Thread on volatility and 'radical unsafety' in ME.

People with ME are labile - they can feel OK-ish at 3pm, deathly at 6pm, and OK-ish again at 9pm.

But let's talk about a different kind of volatility - one that #pwME and now #longcovid people fear the most.

1/9
It's the volatility of sliding from 'moderate' to 'severe' ME over the course of a week and staying severe indefinitely.

I actually think there are 3 fears involved here.

2/9
First, there is the fear that you will get much worse, suffer more, and be more disabled.

This happens to patients frequently enough.
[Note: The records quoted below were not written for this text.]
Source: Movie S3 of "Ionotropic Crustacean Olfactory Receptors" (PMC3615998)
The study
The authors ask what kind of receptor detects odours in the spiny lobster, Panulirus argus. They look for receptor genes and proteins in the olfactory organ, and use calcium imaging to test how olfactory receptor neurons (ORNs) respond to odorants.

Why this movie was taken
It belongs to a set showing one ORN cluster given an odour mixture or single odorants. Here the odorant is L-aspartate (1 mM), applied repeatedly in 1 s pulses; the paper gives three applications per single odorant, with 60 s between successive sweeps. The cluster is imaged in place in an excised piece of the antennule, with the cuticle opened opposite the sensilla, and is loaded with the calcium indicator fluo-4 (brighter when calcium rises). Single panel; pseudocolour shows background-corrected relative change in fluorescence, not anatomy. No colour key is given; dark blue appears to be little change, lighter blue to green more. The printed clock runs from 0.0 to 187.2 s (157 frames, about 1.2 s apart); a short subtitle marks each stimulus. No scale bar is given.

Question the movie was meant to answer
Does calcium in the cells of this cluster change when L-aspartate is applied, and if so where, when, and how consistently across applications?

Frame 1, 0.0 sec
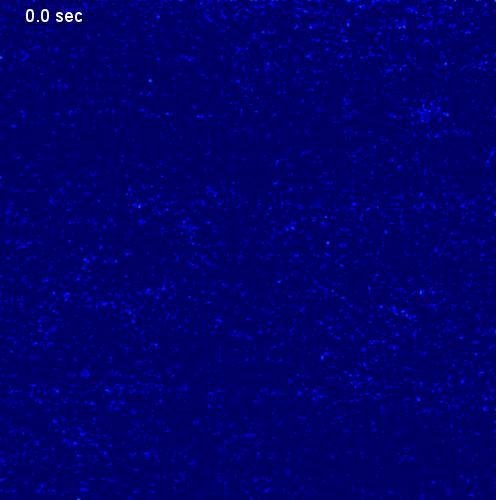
The olfactory receptor neurons (ORNs) of this cluster are at baseline, before any L-aspartate. In the spiny lobster, a cluster holds a few hundred bipolar ORN somata beneath the cuticle of the antennule. Each sends a dendrite into an aesthetasc sensillum, where odorants bind receptors on its fine outer branches, and an axon to the olfactory lobe of the brain. The paper asks which receptors these are; ionotropic receptors, relatives of ionotropic glutamate receptors, are a plausible candidate for an amino acid such as aspartate. If binding depolarizes an ORN, calcium should enter the soma, probably largely through voltage-gated channels, and fluo-4 should brighten. Because each ORN expresses only some receptors, a single odorant should recruit a subset, and the same cells should respond at each pulse if tuning is stable.

No ORN stands out now: the relative change is near zero nearly everywhere, with only faint speckle and no soma-sized signal, and no stimulus is marked. The slightly denser speckle in a few patches is probably noise. Since the map shows change rather than resting calcium, this quiet does not mean that cells are absent or calcium is low. Some lobster ORNs are known to burst spontaneously, so a later rise will need to follow the pulses to count as odour-evoked.

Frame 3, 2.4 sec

Sometimes there is a trigger, sometimes - and this can be especially scary - there isn't a perceived trigger.

3/9
But, even with an identified trigger, it may be unclear how to bring a patient back to their baseline.

Absence of remotely adequate medical care doesn't help.

At the same time, even patients with privileged medical access may find their doc shrugging their shoulders.

4/9
Second, there is the fear that the deterioration will leave you radically unsafe.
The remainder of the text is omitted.